DATASET RECORDS section start

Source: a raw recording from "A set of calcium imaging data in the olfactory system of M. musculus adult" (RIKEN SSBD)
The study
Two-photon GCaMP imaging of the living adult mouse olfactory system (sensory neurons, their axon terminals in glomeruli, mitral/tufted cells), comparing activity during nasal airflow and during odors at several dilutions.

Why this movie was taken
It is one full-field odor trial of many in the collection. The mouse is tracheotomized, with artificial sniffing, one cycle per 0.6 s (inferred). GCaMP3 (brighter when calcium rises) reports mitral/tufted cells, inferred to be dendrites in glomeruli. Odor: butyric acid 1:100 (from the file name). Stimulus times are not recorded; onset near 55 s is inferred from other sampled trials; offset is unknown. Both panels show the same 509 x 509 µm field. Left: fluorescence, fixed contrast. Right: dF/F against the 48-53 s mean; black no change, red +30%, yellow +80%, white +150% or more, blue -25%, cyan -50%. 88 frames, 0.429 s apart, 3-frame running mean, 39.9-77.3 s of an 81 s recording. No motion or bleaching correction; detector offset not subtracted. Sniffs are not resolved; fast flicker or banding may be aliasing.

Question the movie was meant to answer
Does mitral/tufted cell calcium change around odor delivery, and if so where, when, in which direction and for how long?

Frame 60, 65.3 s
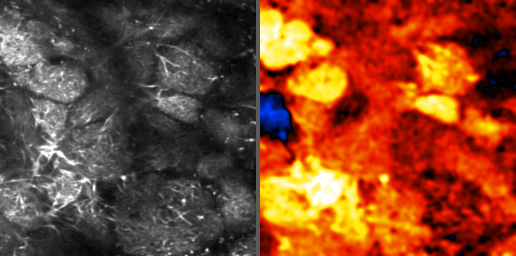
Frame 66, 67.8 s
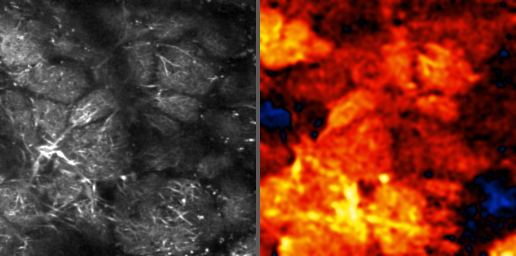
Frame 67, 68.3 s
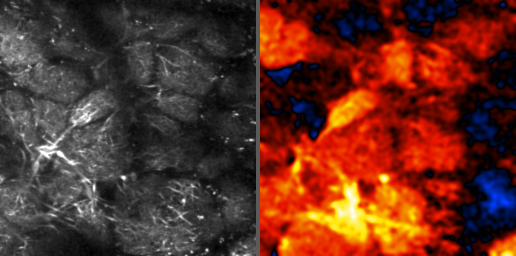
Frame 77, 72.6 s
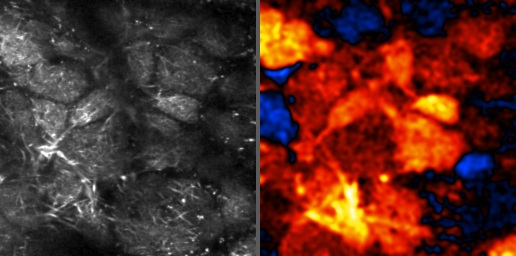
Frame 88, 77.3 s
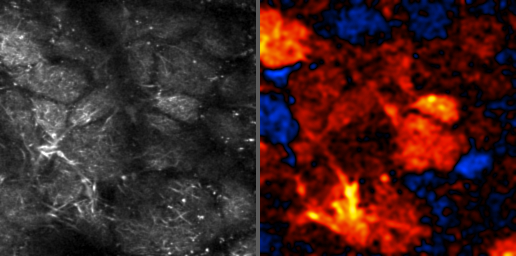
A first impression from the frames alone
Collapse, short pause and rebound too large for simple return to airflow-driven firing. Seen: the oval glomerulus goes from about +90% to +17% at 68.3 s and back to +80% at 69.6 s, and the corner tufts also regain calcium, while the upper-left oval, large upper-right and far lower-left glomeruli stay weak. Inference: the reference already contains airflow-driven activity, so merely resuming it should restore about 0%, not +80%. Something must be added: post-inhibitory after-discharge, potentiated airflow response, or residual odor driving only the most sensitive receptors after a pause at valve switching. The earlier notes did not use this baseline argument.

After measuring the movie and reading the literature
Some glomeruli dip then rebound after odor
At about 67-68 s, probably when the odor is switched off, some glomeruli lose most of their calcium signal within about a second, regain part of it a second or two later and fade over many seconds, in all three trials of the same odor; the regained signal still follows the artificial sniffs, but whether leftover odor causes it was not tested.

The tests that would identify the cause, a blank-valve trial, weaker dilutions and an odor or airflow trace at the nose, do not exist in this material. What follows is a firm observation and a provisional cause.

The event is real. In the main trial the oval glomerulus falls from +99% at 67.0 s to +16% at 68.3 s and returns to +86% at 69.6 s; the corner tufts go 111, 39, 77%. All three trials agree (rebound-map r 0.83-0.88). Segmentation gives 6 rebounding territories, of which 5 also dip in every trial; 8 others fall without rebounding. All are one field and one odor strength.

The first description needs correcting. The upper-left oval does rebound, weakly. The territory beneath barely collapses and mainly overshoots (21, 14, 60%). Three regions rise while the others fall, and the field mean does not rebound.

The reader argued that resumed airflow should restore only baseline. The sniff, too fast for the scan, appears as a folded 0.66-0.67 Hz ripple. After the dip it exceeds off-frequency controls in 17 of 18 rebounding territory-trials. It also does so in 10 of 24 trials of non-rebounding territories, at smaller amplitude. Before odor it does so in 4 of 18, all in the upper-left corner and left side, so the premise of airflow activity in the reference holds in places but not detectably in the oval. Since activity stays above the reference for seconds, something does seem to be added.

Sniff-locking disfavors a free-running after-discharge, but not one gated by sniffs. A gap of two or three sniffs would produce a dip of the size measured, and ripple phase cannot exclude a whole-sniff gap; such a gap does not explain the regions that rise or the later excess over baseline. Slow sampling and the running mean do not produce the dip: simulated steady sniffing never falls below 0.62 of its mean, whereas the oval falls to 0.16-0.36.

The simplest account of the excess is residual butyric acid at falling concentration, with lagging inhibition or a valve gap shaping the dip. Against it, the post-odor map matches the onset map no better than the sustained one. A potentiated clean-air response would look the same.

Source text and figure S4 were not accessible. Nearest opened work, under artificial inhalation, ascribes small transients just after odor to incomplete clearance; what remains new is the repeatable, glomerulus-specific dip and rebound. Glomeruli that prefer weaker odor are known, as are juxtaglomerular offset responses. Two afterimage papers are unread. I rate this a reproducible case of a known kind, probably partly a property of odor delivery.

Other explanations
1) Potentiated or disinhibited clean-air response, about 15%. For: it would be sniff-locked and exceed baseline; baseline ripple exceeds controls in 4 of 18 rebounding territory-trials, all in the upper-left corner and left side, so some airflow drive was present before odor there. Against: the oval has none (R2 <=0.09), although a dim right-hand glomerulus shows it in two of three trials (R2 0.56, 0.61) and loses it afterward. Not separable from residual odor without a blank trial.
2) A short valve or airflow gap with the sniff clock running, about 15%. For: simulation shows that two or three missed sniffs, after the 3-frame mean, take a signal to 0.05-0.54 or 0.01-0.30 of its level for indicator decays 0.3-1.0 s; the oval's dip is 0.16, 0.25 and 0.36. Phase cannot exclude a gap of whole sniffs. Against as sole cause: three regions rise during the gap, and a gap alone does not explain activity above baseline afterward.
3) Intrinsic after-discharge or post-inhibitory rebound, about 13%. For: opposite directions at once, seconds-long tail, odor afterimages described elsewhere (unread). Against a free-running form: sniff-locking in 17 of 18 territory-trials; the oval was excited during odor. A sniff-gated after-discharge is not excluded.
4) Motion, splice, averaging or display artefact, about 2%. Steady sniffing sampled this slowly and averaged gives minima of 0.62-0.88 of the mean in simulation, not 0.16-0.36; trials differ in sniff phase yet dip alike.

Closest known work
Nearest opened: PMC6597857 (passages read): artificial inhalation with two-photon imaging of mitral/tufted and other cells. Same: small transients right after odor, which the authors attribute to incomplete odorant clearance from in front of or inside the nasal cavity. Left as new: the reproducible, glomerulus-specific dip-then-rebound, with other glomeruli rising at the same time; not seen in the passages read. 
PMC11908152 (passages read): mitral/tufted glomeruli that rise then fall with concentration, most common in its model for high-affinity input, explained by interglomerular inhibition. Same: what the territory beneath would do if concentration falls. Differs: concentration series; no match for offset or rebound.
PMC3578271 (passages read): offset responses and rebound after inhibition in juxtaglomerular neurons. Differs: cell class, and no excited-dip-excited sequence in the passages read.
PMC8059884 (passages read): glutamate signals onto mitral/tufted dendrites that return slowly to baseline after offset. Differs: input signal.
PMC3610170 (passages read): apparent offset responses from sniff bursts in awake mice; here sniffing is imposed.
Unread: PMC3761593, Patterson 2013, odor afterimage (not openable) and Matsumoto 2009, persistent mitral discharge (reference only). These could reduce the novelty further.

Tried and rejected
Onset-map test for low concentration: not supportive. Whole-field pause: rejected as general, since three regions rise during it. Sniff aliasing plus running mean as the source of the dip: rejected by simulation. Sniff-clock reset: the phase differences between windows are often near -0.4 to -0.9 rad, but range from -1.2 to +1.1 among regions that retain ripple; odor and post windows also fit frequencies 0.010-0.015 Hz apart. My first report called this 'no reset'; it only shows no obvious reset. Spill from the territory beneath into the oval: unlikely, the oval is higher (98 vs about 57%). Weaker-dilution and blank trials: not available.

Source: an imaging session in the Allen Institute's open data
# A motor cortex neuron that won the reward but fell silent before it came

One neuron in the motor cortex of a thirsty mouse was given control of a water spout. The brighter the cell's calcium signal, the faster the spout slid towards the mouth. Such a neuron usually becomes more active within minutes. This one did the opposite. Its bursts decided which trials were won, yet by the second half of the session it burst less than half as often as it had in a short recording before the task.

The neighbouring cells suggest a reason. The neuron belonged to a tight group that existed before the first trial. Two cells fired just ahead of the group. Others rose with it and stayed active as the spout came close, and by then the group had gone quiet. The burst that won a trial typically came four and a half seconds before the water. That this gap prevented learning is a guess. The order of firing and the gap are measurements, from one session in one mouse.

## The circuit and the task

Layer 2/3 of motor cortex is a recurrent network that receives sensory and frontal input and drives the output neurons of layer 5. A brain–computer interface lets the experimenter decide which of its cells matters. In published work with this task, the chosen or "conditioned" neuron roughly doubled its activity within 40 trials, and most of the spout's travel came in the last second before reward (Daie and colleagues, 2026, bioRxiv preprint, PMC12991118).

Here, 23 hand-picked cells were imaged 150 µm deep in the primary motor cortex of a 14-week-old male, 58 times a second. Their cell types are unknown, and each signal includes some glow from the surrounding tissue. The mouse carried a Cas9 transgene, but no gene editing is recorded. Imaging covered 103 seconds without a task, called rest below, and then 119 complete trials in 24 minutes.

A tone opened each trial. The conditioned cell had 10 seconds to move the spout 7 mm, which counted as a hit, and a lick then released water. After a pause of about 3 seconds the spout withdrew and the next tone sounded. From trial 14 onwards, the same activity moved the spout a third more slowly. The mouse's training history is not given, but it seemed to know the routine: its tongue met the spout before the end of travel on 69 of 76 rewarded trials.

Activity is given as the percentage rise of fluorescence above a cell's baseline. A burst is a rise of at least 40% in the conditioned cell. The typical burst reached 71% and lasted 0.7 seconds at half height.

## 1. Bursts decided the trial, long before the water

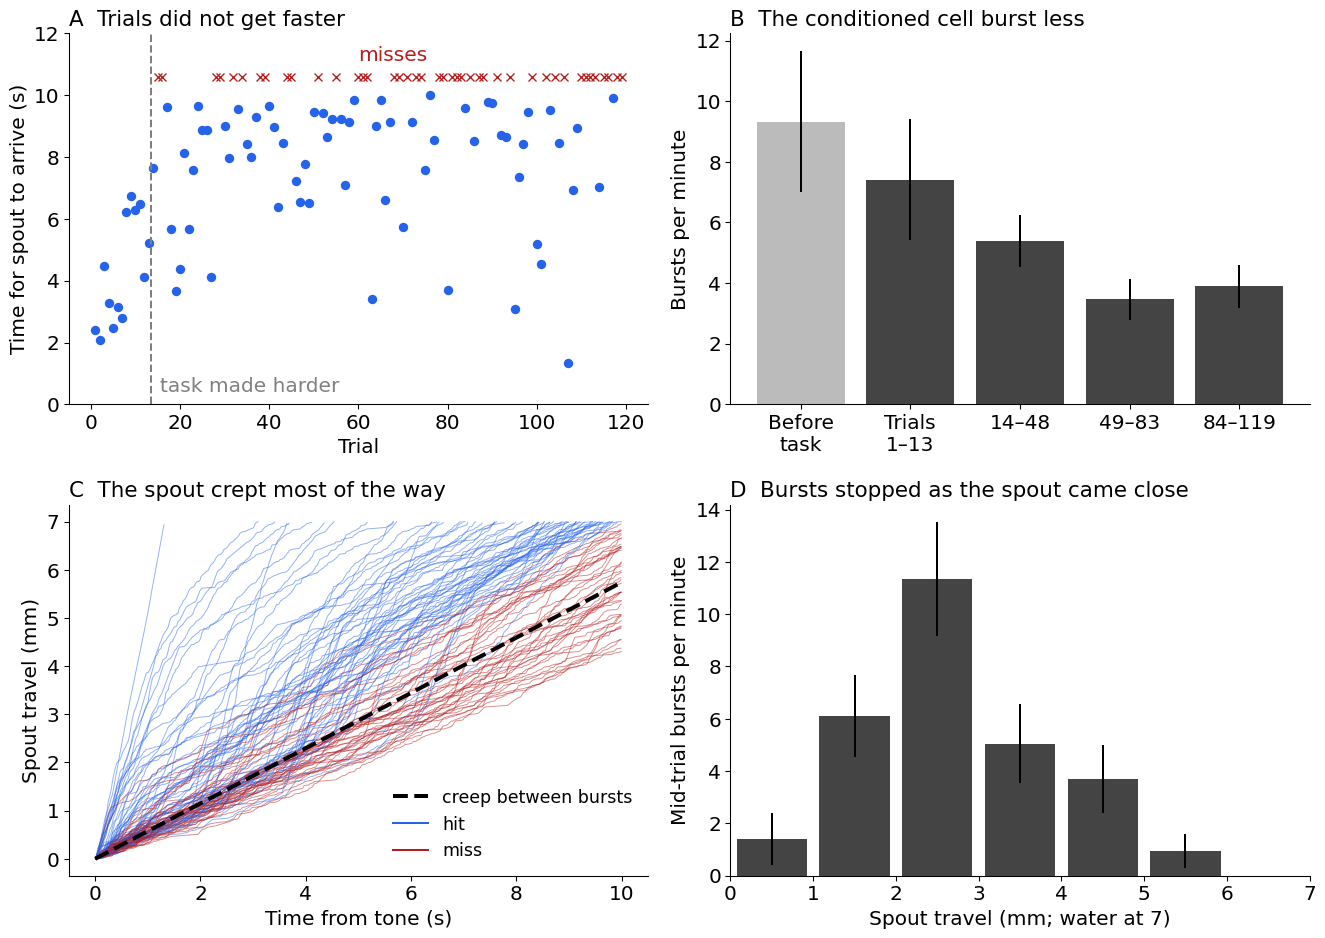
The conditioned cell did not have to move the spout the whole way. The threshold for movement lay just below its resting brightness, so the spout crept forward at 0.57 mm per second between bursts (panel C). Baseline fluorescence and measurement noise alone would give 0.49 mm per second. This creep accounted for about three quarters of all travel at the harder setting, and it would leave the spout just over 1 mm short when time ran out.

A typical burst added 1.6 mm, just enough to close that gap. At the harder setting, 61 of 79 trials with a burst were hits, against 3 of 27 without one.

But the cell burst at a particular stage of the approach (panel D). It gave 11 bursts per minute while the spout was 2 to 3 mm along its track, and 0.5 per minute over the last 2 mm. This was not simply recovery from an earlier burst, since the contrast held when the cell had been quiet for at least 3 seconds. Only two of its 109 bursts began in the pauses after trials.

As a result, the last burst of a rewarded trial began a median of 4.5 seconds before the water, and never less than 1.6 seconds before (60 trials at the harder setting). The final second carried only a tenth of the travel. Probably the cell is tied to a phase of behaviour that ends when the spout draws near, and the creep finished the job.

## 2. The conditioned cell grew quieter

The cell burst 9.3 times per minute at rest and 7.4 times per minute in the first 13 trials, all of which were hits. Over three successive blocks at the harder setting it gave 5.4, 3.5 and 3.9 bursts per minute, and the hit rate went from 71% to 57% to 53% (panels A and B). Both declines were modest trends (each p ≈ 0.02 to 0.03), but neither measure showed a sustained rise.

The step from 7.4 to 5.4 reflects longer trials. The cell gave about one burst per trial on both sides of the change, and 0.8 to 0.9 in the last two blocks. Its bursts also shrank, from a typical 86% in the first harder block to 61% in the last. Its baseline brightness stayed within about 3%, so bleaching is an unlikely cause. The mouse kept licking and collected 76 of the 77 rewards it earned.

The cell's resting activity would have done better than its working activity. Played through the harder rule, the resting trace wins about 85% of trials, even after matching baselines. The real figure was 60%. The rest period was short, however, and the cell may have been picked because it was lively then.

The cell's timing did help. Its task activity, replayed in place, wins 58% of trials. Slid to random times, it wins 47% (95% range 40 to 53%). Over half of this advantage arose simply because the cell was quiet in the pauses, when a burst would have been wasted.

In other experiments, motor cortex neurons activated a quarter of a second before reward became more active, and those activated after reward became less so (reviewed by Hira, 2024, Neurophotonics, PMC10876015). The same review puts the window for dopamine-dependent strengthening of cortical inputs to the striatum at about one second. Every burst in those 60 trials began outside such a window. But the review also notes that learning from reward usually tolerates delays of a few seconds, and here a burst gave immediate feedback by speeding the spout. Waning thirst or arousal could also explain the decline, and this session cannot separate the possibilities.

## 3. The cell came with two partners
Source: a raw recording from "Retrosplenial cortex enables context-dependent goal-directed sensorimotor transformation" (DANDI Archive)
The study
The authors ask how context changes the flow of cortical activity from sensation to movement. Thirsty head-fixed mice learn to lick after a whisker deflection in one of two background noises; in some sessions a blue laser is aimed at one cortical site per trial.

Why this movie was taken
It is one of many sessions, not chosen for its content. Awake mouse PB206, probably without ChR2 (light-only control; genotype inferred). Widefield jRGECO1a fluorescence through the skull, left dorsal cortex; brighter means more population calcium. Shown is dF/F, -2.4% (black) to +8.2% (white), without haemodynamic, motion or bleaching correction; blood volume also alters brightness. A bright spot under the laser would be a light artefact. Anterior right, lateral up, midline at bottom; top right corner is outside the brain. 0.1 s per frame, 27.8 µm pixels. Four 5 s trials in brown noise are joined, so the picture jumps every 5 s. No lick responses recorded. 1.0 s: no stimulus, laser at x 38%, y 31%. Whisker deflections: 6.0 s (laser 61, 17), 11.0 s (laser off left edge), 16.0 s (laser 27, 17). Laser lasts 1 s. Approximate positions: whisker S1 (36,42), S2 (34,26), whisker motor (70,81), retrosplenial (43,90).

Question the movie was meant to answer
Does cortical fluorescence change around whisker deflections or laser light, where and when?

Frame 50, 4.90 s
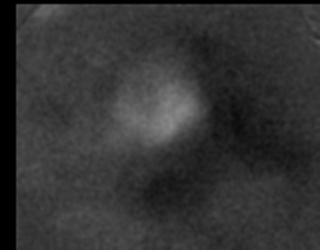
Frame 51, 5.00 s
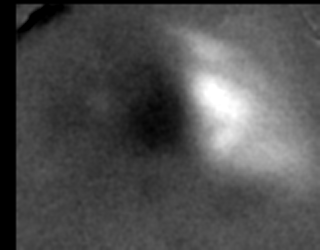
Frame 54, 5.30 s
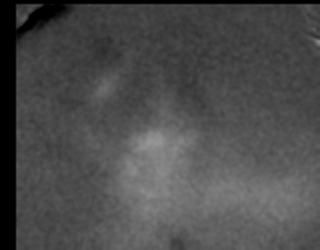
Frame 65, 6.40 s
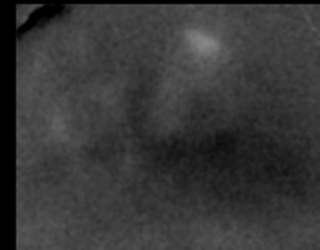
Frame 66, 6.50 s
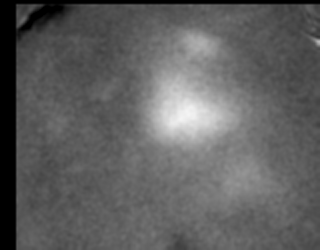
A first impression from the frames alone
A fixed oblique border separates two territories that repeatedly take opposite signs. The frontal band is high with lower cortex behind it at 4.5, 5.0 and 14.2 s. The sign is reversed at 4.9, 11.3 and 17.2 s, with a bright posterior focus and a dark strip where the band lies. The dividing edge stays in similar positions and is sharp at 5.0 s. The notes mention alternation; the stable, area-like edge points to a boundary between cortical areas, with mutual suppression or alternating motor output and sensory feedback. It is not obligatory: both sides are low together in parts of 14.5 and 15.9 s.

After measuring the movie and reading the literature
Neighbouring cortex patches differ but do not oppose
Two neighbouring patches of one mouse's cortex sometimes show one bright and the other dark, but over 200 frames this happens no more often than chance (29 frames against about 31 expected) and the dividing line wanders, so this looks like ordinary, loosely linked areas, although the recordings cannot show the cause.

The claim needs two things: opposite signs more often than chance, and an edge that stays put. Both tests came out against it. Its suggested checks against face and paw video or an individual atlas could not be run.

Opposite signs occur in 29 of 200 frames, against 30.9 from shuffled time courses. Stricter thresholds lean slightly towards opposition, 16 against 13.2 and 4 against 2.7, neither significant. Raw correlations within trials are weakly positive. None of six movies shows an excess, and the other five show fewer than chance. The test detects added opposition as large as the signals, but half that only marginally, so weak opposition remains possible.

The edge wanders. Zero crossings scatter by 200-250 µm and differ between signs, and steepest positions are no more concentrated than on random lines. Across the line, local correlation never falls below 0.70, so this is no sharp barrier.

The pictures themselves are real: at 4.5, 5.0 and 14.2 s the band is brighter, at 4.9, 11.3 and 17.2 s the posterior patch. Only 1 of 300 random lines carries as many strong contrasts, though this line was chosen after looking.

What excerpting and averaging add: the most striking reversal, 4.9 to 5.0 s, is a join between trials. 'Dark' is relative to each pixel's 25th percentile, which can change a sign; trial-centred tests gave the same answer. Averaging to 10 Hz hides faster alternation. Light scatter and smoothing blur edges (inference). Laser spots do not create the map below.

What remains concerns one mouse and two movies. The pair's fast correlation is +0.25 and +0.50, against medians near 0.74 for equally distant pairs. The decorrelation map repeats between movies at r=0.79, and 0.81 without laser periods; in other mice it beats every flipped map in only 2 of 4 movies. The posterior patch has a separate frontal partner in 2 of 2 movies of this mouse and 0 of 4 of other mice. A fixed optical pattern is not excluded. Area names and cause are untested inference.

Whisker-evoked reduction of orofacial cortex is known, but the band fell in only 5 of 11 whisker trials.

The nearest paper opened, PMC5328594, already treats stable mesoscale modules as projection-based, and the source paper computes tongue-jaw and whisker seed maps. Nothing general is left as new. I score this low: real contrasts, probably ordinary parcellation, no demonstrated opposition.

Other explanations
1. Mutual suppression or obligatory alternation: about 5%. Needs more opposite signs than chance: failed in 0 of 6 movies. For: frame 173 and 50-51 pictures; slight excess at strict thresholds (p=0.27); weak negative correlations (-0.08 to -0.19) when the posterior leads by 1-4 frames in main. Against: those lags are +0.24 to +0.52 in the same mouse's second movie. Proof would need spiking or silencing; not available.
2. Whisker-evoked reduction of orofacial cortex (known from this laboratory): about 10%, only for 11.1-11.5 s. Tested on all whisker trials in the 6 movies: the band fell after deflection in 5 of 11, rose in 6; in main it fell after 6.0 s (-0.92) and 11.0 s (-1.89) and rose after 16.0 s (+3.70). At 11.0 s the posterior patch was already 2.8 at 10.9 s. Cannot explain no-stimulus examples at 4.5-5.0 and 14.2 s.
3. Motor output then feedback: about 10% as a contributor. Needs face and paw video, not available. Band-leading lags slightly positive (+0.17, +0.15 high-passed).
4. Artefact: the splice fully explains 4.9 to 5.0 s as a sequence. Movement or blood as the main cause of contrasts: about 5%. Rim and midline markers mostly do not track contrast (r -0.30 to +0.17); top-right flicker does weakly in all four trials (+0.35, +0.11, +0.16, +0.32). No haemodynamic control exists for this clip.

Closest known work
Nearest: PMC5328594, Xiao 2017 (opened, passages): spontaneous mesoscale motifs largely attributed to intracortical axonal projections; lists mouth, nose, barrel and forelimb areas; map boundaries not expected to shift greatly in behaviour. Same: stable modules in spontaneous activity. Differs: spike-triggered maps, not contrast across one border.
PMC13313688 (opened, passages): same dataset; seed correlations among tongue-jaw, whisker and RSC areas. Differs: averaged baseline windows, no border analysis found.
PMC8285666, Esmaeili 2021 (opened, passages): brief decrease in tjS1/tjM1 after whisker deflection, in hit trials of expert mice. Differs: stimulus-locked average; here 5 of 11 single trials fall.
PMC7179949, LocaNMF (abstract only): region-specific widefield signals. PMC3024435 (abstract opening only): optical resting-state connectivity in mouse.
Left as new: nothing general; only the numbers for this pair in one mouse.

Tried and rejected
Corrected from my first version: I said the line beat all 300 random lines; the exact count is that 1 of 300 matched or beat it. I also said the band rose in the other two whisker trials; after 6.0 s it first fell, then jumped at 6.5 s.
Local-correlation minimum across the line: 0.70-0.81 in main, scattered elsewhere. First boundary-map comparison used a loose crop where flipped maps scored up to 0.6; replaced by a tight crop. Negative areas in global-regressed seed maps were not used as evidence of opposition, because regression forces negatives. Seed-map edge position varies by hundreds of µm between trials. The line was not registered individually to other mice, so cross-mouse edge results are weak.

DATASET RECORDS section end

__ABOUT THIS TASK__
Please return the lines above that run from the line containing "cortex enables context-dependent" to the line containing "It is one of", inclusive, exactly and with no other lines.

__EXERCISE ANSWER__
Source: a raw recording from "Retrosplenial cortex enables context-dependent goal-directed sensorimotor transformation" (DANDI Archive)
The study
The authors ask how context changes the flow of cortical activity from sensation to movement. Thirsty head-fixed mice learn to lick after a whisker deflection in one of two background noises; in some sessions a blue laser is aimed at one cortical site per trial.

Why this movie was taken
It is one of many sessions, not chosen for its content. Awake mouse PB206, probably without ChR2 (light-only control; genotype inferred). Widefield jRGECO1a fluorescence through the skull, left dorsal cortex; brighter means more population calcium. Shown is dF/F, -2.4% (black) to +8.2% (white), without haemodynamic, motion or bleaching correction; blood volume also alters brightness. A bright spot under the laser would be a light artefact. Anterior right, lateral up, midline at bottom; top right corner is outside the brain. 0.1 s per frame, 27.8 µm pixels. Four 5 s trials in brown noise are joined, so the picture jumps every 5 s. No lick responses recorded. 1.0 s: no stimulus, laser at x 38%, y 31%. Whisker deflections: 6.0 s (laser 61, 17), 11.0 s (laser off left edge), 16.0 s (laser 27, 17). Laser lasts 1 s. Approximate positions: whisker S1 (36,42), S2 (34,26), whisker motor (70,81), retrosplenial (43,90).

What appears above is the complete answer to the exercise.